Data for this task
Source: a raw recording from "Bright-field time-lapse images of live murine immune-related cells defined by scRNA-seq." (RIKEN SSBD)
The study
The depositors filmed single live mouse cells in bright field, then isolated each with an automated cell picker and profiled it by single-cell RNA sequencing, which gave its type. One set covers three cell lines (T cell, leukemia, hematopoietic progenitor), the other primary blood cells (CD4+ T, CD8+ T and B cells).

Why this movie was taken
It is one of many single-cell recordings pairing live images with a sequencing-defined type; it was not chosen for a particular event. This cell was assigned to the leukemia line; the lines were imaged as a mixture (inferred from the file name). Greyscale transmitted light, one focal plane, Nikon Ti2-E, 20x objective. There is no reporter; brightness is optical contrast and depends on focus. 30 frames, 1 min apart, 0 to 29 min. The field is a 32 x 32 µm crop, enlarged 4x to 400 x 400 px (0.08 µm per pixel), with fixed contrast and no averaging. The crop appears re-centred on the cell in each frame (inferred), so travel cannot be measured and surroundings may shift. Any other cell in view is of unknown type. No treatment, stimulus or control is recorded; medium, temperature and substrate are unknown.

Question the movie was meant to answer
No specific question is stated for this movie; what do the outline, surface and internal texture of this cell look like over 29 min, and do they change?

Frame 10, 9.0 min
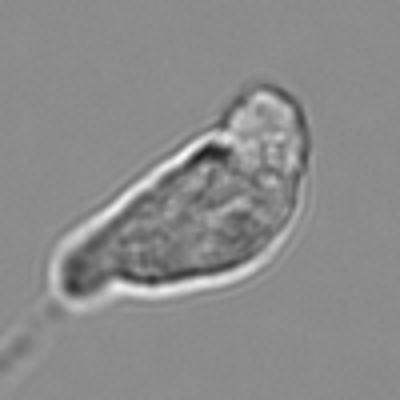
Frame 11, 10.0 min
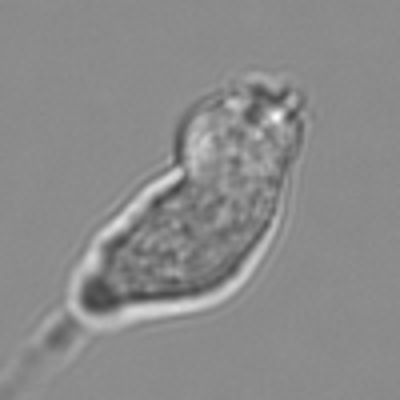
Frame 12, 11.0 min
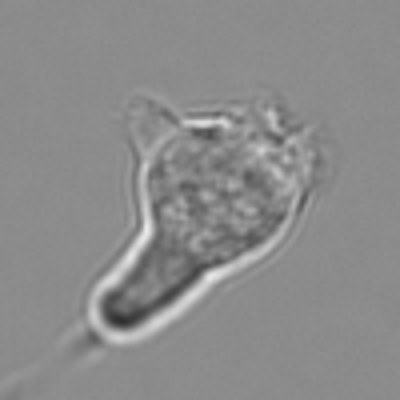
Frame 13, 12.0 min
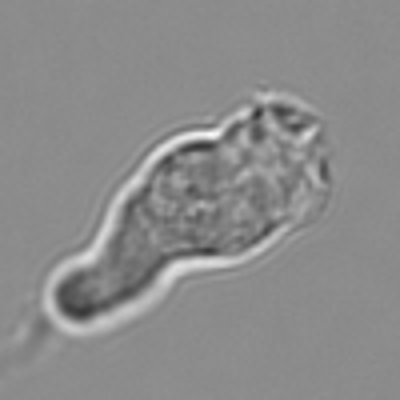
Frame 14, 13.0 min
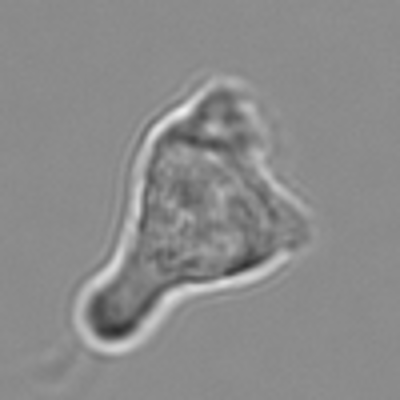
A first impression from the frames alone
A constriction appears to form near the front or mid-body and move rearward along the cell, in several rounds. The notes treat each notch or neck as a separate squeeze. Read in order, the border between wide body and narrower rear moves toward the tail. Its rough distance from the tail tip is 16-18 µm at 9 min, 12-14 at 10 min and 7 at 11 min. Later it is about 9-10 at 18 min and 7 at 19 min, then 10 at 22 min, 6-7 at 23 min and 4-5 at 24 min. The 14-15 min pair is also compatible. During 22-24 min the tail hardly moved, so that passage is not explained by the tail advancing through a fixed constriction. Constriction rings are known in crawling lymphocytes, often described as fixed on the substrate while the cell passes through. Movement relative to a stationary tail would instead suggest rearward cortical flow or a travelling contraction. With 1-min sampling, successive notches may not be the same structure.

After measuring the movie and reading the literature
A crawling leukemia cell's waist sometimes shifts backward
In one crawling mouse leukemia cell, the narrow waist clearly moved closer to the tail in two of four proposed episodes, only once on both sides with the tail still, and one picture a minute cannot show whether one waist travelled or new ones formed.

What decides the claim cannot be tested here: at one frame a minute there is no way to know whether successive notches are the same structure, and nothing labels actin, myosin or the nucleus.

This leukemia cell is an elongated crawler with a ruffling front and a dark uropod knob. The claim is that a waist forms forward and moves tailward in several rounds. Of four proposed rounds, two show a robust shortening and one of those is two-sided with a still tail. At 9-11 min an upper-flank notch lies about 15, 11 and 6 µm from the knob in all six outline settings, with no partner at 9-10 min, so it is not a ring. At 22-23 min both sides show it, 9-11 to 4 µm and 7-8 to 4-5 µm. At 18-19 min the upper neck appears in only 2 of 6 settings; 14-15 min is within error; at 24 min the lower notch is forward again.

The reader read tail stillness from a re-centred crop, which is not valid. The faint fixed background pattern gives a camera frame: 95 consistent links, with about 0.6-0.7 µm noise per step. There the tail moved 0.8 µm at 22-23 min while the upper notch moved 5-7 µm and the lower 2-3 µm rearward. If it is one neck, a substrate-fixed ring fails. But the front also came 3-4 µm closer to the tail, so backward settling of the wide body matches the lower shift and about half of the upper. At 10-11 min the whole cell slid back 5 µm; at 18-19 min the tail advanced 9 µm.

Notch order is not distinguishable from shuffled order (p=0.89 and 0.32; longest run p=0.06). A positive control shows this excludes a clean continuous travelling neck but has poor power if a third or more of the notches are unrelated. Two skew tests lean the reader's way. So occasional travelling necks remain possible, and the smooth 9-11 min run is the best evidence for them.

Could the data handling make it? Re-centring cannot change distances within the cell. Single-plane imaging can turn a raised lobe into an apparent border, and sparse sampling can make unrelated notches look like one moving. Enlargement from 0.32 µm pixels is too small an effect.

One of five other movies shows a weak one-sided sequence. The best reading is ordinary amoeboid remodelling. Rear-travelling shape waves are known in Dictyostelium (PMC3305346) and fly cells (PMC12148041), so at most this is one possible further case. No paper comes with the record.

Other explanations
1. Rear-travelling contraction or shape wave, or cortical flow carrying a notch (about 23%). For: 9-11 min upper flank (robust) and 22-23 min both flanks; implied about 3-7 µm/min; known in other amoeboid cells. Against: one-sided at 9-11; sides part at 24; no significant sequence; speed 5-10 times below the 35 µm/min reported in Dictyostelium, and waves that fast would be aliased here.
2. Ring fixed on the substrate with the cell passing through (about 5%). Against at 22-23: tail moved about 0.8 µm while the upper notch moved 5.1-6.7 µm. Not excluded if the 23 min neck is new. At 18-19 the tail advance is ample, but the lower notch moved about 4 µm forward in the camera frame, so a strictly fixed ring fits poorly.
3. Nuclear or organelle bulk shifting, neck at its rear edge (a version of the leading explanation). For: a round textured body lies ahead of the neck at 18-19 and 23 min. No nuclear label, so untested.
4. Focus or optical border (about 5%). For: inverted-contrast lobes at 9, 10, 18, 21, 22 min. Against: outline notches also exist there.

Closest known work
Nearest opened: PMC3305346 (passages), boundary-curvature waves in Dictyostelium. High-curvature regions start at the front and travel to the back on alternating sides; stationary to the substrate in adherent cells, about 35 µm/min in non-adherent cells, absent in non-adherent myosin II nulls. Same: one-sided rearward curvature features. Differs: amoeba, protruding bumps rather than necks, seconds-scale sampling. Left as new: only a possible instance in one mouse leukemia cell.
PMC12148041 (passages): Drosophila fat body cells swim by stochastic actomyosin waves going rearward, with cycles of elongation and rounding. Same: repeated rear-directed deformation. Differs: species, labelled actin. It cites lymphocyte swimming work (Aoun 2020) as showing rearward cortical flow with deformation a minor factor.
PMC3770602 (passages): lateral projections on Dictyostelium move rearward on the cell while stationary to the substrate. Same: rearward feature on the cell. Differs: fixed outside it.
PMC9763939 (passages): B-cell leukemia lines migrate with uropods; no travelling constriction in the passages returned.
PMC7499394 (Aoun 2020): not available in the open collection.
Memory lead only, untested: Haston and Shields 1984, 'Contraction waves in lymphocyte locomotion'; a search did not find it. If remembered correctly, it is the closest precedent and would leave little new.

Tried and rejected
- Maximum-gradient width along the body always picked the tail knob; 60% and 80% width thresholds were noisy and often hit the knob. Their lag-1 autocorrelation near 0 is weak evidence; skew tests there gave p=0.05 and p=0.02 in the 9-24 min window (small falls, larger jumps forward), which leans toward the reader's idea, but not clearly over 4-29 min (p=0.17, 0.40) and with several tests run.
- Retraction fibre left in the outline; notches behind the knob ignored.
- First registration, 30 px search, clipped two links; redone at 60 px with multi-lag consistency.
- Tail stillness cannot be read from crop coordinates; registration shows it held at 22-23 min.
- The first version relied on the shuffle test without a positive control; the control shows that it is strong only against a clean continuous wave and that its run-length part is uninformative at the relevant speeds.
- plate16_84 not quantified (cut off by the crop); internal texture not tracked.

Work to complete
What is needed is an exact copy of only the lines above from the one with "No specific question" to the one with "Frame 14, 13.0 min", both kept, with every picture left out.

Solution for this task
No specific question is stated for this movie; what do the outline, surface and internal texture of this cell look like over 29 min, and do they change?

Frame 10, 9.0 min
Frame 11, 10.0 min
Frame 12, 11.0 min
Frame 13, 12.0 min
Frame 14, 13.0 min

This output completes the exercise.